**WORK REQUIRED:** Starting with the first line of the data that follows, transcribe every line verbatim until the line containing "Why this movie was taken" has been transcribed.

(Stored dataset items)
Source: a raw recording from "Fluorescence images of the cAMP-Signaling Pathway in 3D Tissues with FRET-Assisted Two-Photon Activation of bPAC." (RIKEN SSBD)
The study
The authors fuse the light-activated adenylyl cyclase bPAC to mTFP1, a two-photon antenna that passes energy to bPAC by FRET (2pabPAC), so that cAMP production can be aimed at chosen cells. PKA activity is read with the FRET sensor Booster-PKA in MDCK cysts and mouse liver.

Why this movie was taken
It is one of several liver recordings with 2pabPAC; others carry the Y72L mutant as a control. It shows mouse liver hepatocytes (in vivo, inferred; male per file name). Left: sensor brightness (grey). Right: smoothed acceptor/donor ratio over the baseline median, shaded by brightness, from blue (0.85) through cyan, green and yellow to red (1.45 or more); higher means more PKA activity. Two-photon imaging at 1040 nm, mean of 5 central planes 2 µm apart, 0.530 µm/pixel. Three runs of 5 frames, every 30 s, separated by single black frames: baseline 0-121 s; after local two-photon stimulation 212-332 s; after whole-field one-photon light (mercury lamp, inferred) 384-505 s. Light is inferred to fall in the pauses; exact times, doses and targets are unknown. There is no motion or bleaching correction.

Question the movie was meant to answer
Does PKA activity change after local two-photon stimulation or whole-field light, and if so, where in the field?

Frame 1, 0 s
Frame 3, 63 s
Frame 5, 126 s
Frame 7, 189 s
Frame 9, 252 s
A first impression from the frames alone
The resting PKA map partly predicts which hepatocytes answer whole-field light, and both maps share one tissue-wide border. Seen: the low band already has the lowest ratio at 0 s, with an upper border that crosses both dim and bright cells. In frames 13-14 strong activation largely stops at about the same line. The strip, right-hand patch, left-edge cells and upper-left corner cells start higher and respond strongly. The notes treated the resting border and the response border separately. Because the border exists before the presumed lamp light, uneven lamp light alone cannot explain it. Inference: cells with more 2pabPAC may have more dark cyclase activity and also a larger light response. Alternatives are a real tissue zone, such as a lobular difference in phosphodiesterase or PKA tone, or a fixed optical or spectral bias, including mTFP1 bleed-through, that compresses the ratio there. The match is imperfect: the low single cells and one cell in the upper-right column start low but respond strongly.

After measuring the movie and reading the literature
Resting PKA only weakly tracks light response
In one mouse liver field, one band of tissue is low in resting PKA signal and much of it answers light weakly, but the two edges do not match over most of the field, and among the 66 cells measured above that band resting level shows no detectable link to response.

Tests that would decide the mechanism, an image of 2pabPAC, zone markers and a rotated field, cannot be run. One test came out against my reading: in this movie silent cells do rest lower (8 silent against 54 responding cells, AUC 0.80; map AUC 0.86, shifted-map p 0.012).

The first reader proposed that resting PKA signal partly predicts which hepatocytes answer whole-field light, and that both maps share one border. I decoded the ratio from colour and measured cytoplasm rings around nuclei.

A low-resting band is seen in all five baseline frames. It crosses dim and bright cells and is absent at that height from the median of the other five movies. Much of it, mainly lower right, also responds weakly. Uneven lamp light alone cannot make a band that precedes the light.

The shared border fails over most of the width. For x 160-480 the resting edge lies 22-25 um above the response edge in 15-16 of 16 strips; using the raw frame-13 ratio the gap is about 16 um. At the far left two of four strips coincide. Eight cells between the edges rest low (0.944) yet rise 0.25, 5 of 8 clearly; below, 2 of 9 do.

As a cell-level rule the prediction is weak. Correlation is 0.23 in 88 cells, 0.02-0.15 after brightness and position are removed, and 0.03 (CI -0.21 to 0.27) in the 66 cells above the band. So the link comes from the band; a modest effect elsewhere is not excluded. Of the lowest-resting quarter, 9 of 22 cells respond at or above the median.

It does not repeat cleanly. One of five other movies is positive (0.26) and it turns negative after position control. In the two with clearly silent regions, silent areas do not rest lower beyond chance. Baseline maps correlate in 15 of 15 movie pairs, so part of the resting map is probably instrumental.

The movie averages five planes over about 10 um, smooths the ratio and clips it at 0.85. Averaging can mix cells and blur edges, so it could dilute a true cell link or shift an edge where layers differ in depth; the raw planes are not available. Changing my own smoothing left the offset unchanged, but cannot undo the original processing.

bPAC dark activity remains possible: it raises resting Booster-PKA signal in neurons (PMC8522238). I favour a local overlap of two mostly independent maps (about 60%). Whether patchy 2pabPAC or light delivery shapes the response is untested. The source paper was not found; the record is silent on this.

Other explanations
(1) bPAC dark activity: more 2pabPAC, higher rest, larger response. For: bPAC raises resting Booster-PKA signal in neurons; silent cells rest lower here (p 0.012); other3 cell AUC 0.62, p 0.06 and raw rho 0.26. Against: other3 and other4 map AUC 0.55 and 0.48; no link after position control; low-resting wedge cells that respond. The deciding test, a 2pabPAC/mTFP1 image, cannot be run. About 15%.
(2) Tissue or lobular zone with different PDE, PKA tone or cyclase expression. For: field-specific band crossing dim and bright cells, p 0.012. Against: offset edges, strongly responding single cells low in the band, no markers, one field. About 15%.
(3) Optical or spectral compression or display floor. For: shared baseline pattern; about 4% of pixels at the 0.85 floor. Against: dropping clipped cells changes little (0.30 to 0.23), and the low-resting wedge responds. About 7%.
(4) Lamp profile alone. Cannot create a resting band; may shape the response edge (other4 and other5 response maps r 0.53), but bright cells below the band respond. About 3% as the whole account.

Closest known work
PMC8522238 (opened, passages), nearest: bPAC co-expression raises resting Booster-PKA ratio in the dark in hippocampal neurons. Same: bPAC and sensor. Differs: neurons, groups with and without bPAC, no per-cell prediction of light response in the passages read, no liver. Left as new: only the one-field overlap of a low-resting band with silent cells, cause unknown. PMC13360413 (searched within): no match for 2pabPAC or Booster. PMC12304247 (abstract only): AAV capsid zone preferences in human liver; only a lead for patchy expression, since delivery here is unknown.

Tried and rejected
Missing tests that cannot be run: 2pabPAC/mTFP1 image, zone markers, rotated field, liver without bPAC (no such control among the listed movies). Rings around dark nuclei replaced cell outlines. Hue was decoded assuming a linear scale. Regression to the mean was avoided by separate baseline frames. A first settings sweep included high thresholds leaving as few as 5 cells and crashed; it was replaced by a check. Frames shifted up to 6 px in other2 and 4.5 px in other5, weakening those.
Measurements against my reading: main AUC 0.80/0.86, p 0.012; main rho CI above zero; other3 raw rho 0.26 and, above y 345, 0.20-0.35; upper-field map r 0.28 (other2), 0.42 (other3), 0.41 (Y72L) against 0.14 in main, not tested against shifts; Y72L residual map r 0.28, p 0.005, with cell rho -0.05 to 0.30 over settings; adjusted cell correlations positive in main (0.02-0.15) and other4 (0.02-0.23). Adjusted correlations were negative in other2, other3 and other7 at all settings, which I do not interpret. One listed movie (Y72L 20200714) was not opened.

**SOLUTION FOR THIS EXERCISE:**
Source: a raw recording from "Fluorescence images of the cAMP-Signaling Pathway in 3D Tissues with FRET-Assisted Two-Photon Activation of bPAC." (RIKEN SSBD)
The study
The authors fuse the light-activated adenylyl cyclase bPAC to mTFP1, a two-photon antenna that passes energy to bPAC by FRET (2pabPAC), so that cAMP production can be aimed at chosen cells. PKA activity is read with the FRET sensor Booster-PKA in MDCK cysts and mouse liver.

Why this movie was taken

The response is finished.